Run on a target directory, on all feature clouds which match the string nonPlanes<pfhrgb_sift.

roslaunch object_query object_query.launch query:=/home/michal/Downloads/pcddata/processed/query/queryobjects/0,01/top_couch_jacket2/features/rgb_0003_label_top_couch_jacket2<pfhrgb_sift_2015-05-26_15-12-21.pcd target:=/media/michal/Pauli/masterdata/processed/annotated/rares n_max_points:=200 match:=nonPlanes<pfhrgb_sift cluster_tolerance:=0.2 K:=5 results_out:=/home/michal/Downloads/pcddata/processed/query/rares

Data Processing

Feature Data

Having computed various types of features using different interest point selection methods, one can use featureprocess.py to aggregate the data into a usable form.
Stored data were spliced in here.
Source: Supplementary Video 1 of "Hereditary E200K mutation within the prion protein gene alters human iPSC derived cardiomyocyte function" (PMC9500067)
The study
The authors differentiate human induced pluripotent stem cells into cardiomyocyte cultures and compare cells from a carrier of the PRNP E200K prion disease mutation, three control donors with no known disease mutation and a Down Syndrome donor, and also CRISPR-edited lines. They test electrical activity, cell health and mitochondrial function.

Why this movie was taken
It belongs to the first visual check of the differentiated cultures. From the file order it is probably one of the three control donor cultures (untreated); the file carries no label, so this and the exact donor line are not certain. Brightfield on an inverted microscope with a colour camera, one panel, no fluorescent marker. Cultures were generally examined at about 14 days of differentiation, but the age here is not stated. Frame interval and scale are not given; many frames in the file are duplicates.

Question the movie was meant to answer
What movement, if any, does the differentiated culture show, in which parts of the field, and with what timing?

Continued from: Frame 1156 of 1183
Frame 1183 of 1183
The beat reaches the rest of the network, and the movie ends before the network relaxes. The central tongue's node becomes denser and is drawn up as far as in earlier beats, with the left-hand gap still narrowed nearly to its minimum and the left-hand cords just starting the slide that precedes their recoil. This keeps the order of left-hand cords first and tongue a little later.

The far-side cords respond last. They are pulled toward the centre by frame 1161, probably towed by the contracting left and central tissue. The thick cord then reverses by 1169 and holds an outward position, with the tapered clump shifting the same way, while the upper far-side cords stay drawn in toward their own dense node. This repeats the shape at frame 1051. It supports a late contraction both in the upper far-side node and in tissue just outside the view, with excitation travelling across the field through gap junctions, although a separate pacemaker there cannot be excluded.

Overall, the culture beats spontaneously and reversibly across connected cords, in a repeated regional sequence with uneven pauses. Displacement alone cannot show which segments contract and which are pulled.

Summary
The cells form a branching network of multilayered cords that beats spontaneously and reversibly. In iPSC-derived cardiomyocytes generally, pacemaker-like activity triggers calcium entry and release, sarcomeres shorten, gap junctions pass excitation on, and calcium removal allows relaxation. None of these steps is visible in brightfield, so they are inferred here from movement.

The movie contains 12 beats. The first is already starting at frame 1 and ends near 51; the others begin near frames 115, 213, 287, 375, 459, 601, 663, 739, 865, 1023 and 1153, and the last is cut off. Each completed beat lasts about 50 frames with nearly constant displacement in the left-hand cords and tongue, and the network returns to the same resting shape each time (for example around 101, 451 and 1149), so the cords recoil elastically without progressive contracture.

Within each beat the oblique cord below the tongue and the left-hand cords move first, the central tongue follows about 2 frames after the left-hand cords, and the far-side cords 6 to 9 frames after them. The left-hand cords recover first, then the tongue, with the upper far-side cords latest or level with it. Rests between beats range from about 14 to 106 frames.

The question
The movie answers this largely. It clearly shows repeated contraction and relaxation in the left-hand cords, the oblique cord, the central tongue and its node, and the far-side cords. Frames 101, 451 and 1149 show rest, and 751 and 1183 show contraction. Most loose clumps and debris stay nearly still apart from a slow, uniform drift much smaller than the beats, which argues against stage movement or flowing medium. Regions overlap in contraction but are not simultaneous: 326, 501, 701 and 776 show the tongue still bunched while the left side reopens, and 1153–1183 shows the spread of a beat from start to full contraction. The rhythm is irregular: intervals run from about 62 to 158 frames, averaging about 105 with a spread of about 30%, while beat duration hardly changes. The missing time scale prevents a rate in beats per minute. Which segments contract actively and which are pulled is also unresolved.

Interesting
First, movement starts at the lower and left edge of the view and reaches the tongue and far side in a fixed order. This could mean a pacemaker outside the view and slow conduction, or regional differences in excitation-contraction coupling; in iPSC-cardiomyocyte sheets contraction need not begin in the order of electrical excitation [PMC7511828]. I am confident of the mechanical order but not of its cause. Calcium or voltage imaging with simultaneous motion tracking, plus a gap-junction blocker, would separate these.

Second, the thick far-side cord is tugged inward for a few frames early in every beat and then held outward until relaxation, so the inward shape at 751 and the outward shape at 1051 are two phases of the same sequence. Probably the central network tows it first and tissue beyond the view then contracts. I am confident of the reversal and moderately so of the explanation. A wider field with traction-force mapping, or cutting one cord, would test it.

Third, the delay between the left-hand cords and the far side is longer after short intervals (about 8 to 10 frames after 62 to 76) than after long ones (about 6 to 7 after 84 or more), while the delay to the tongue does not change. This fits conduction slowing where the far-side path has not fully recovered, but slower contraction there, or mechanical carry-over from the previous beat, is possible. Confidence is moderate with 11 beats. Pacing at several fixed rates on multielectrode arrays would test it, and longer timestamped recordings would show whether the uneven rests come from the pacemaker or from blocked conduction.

The following command creates files in . which contain the data from all the files in . which have the extension .txt, grouped by which feature was used.

python scripts/features/featureprocess.py -af . `find . -regex .*.txt | xargs echo`

This command is similar to the above, but instead groups by interest point selection method

python scripts/features/featureprocess.py -ai . `find . -regex .*.txt | xargs echo`

Finally, this command can be used to create files which contain only information about the timings for interest point selection.

python scripts/features/featureprocess.py -al . `find . -regex .*.txt | xargs echo`

Query Data

For a single directory containing query results, with directories for different object types, can use the following to output results to the current directory. Data is aggregated according to the feature type used.

python3 scripts/query/process_results.py -m . `find . -regex .*[0-9].txt`

The switch -mi will aggregate according to the interest point type used. -m[i]k will also produce results, but will skip SHOT, PFH, FPFH, SIFT and SUSAN data.